Mr Brown added: “The violence must stop too. Terrorism is a major obstacle to Palestinian statehood and the efforts to ease movements and access restrictions must continue but there is a long way to go here too.”

Pledging an additional £30m of British aid, in addition to the 7.7billion euros promised by the European Union over the next three years, the Prime Minister said: “There is a will on the part of the international community, not just to do everything that we can to support the peace process, but to underpin that peace process with economic support for the Palestinian people.”

After spending a week in the region, it's clear to me that the building of Israeli settlements in the West Bank is provocative and a hostile act.. Caging in the Palestinians and preventing them free movement around the West Bank is brutal.

But the Arab world has much to answer for.

It has allowed hundreds of thousands of Palestinians to live as refugees in unsanitary squalor for 60 years. Why has the billions of pounds raised from oil revenues not been given to help the Palestinian people?
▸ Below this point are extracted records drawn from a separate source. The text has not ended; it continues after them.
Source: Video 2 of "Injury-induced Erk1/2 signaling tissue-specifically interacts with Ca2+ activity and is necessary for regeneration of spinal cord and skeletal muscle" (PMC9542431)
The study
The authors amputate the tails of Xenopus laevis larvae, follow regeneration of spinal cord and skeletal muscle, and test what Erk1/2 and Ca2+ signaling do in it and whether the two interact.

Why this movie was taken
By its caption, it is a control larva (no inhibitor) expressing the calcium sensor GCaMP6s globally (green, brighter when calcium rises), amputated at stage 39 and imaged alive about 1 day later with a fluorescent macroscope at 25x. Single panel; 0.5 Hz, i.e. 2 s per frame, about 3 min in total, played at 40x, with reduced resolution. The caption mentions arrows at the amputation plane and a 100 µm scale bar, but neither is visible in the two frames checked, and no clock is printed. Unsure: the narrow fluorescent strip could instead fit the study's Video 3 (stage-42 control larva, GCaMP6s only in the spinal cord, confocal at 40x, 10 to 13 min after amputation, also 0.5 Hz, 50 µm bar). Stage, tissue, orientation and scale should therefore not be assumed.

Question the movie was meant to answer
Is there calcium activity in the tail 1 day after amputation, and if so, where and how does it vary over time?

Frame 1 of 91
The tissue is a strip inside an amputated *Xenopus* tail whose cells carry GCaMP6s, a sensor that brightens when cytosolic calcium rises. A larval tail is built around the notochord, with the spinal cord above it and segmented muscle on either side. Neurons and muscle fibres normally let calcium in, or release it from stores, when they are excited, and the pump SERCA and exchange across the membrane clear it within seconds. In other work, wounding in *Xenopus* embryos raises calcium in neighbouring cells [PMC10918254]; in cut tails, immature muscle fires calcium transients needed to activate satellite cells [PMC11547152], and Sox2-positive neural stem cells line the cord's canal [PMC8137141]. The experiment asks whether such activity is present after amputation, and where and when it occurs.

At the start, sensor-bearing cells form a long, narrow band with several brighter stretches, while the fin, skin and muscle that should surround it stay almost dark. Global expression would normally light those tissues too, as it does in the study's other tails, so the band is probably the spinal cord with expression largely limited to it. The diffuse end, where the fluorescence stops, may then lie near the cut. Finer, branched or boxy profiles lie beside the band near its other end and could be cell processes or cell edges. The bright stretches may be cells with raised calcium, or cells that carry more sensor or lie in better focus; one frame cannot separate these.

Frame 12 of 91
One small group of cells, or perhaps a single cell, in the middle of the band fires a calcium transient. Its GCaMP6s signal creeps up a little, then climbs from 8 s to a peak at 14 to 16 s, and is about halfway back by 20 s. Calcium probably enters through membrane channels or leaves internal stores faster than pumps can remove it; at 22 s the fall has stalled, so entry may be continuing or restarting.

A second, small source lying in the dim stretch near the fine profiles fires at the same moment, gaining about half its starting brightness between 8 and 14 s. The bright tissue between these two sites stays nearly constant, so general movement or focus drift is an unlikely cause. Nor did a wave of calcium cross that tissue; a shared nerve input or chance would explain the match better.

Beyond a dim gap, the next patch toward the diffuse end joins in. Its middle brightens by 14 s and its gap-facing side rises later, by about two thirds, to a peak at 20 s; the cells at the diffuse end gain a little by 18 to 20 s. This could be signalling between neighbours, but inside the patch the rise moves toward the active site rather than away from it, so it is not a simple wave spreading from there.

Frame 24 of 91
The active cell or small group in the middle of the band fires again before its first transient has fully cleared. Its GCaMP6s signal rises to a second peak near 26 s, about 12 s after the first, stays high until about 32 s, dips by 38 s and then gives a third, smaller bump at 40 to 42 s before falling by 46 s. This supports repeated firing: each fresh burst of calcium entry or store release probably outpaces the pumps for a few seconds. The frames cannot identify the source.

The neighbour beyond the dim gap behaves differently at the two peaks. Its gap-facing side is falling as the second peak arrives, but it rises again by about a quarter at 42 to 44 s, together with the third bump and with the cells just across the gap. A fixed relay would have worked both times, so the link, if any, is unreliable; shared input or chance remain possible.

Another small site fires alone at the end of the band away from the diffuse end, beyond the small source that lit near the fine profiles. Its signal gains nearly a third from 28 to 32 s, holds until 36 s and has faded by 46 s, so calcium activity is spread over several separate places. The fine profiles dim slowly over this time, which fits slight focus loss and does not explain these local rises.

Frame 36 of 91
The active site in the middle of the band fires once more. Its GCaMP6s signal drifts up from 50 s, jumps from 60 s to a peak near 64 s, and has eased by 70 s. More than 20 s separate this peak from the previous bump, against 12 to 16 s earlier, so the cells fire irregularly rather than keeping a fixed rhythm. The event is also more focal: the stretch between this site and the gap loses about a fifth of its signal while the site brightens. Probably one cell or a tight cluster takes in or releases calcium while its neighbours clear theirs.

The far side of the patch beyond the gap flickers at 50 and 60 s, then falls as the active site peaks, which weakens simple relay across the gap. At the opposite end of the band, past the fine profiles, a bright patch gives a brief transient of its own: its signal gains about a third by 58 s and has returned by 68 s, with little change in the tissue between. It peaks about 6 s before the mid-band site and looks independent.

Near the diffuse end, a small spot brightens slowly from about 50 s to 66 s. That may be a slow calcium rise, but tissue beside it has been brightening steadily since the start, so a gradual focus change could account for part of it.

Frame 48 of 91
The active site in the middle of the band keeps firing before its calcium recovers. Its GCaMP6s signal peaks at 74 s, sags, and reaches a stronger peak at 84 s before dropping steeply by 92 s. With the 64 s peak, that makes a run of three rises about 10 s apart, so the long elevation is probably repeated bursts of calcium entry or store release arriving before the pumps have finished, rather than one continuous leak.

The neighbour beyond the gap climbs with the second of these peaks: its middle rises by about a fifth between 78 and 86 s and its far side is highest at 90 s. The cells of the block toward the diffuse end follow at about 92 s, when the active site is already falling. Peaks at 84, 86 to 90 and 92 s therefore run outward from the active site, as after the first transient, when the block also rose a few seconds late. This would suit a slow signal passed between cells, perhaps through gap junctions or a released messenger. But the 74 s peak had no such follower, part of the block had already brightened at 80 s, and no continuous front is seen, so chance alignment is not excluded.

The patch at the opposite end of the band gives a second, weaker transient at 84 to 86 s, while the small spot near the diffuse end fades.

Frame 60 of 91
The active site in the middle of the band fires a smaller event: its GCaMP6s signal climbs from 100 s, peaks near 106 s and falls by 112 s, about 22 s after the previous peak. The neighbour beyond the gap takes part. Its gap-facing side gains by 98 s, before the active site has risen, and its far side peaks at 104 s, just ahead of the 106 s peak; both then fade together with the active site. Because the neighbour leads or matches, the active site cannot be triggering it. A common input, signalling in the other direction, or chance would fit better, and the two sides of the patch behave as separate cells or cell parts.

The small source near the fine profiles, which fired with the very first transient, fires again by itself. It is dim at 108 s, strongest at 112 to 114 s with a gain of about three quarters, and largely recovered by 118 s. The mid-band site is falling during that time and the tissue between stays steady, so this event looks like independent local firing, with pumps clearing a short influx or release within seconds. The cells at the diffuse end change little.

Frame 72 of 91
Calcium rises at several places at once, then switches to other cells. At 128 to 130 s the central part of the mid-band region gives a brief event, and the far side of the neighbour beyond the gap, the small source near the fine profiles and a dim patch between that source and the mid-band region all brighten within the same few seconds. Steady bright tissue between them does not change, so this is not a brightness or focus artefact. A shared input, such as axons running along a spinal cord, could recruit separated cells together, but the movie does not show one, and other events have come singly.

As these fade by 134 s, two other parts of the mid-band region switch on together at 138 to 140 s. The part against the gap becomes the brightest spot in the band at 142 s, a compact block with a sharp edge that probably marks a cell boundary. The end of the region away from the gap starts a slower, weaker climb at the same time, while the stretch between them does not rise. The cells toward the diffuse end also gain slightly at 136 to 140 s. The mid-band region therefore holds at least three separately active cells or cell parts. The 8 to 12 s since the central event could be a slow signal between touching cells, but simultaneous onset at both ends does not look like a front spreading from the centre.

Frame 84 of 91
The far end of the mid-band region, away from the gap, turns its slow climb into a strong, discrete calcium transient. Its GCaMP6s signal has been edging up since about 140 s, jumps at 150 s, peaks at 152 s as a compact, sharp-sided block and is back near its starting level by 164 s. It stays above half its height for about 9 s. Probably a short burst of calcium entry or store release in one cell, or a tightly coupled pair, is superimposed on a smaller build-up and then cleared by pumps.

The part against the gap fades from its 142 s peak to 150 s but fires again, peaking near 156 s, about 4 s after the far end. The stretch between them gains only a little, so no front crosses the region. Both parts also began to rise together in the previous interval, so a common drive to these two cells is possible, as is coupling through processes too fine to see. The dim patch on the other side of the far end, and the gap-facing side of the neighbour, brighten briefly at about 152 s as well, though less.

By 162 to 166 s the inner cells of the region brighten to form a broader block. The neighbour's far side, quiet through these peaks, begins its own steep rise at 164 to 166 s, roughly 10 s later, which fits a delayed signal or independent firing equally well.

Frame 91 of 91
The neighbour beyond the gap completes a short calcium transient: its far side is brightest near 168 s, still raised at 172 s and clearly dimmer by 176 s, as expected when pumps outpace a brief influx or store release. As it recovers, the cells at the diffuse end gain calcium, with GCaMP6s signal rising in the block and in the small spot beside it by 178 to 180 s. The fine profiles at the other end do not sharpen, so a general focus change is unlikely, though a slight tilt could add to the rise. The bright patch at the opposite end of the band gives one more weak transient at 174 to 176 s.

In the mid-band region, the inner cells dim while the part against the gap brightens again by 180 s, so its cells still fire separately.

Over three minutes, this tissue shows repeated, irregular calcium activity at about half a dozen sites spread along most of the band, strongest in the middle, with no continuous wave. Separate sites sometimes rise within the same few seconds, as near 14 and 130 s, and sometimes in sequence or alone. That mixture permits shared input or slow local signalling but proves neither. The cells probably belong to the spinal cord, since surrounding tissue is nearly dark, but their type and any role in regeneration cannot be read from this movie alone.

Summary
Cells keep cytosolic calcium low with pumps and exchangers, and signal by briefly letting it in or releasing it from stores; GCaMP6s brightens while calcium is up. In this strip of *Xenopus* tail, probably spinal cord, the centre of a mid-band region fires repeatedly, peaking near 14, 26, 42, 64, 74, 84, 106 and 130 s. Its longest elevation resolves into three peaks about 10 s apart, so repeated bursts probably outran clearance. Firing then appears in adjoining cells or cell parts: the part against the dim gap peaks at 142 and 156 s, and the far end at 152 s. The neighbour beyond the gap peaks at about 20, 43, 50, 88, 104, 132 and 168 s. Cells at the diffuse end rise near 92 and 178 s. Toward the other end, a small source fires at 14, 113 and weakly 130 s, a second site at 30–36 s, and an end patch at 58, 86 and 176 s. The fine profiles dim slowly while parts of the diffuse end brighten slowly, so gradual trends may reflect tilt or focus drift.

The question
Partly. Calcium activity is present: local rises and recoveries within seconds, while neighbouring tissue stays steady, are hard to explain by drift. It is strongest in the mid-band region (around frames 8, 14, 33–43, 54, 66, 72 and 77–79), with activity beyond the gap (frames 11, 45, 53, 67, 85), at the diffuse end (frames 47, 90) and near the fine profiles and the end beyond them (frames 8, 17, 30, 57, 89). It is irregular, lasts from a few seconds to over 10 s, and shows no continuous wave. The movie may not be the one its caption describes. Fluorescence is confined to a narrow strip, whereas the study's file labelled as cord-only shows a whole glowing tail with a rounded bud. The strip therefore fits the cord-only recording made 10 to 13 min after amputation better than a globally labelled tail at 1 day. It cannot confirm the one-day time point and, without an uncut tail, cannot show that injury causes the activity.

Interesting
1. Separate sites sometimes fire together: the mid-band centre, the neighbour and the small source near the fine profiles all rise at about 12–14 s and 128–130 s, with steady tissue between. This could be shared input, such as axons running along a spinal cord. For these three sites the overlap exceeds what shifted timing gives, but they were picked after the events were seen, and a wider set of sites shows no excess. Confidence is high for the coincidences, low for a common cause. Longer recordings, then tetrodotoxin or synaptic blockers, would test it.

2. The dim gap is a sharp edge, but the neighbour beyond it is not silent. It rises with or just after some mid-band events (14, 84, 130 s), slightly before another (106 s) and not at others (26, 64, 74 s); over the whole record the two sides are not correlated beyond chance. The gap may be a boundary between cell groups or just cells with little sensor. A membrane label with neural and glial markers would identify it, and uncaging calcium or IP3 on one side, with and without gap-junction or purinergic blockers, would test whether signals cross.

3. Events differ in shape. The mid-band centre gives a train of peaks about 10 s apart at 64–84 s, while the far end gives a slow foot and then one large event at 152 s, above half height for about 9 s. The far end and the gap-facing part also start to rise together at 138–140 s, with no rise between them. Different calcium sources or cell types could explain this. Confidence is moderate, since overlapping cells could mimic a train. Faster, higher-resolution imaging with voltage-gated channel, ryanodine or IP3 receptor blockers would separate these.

Or is the endgame to keep the Palestinians in a state of permanent hostility towards Israel?

Why is it left to the European Union collectively and EU states individually to bankroll reconstruction work?

And are Arab governments really surprised that a nation born out of Hitler's nightmare is untrusting when it has had to fend off attacks in 1949, 1967, and 1973 and now the Second Intifada.

GRAHAM DINES travelled to Jerusalem and the West Bank on a visit organised by the European Journalism Centre in Maastrict on behalf of the European Commission to study the EU's Neighbourhood policy in action.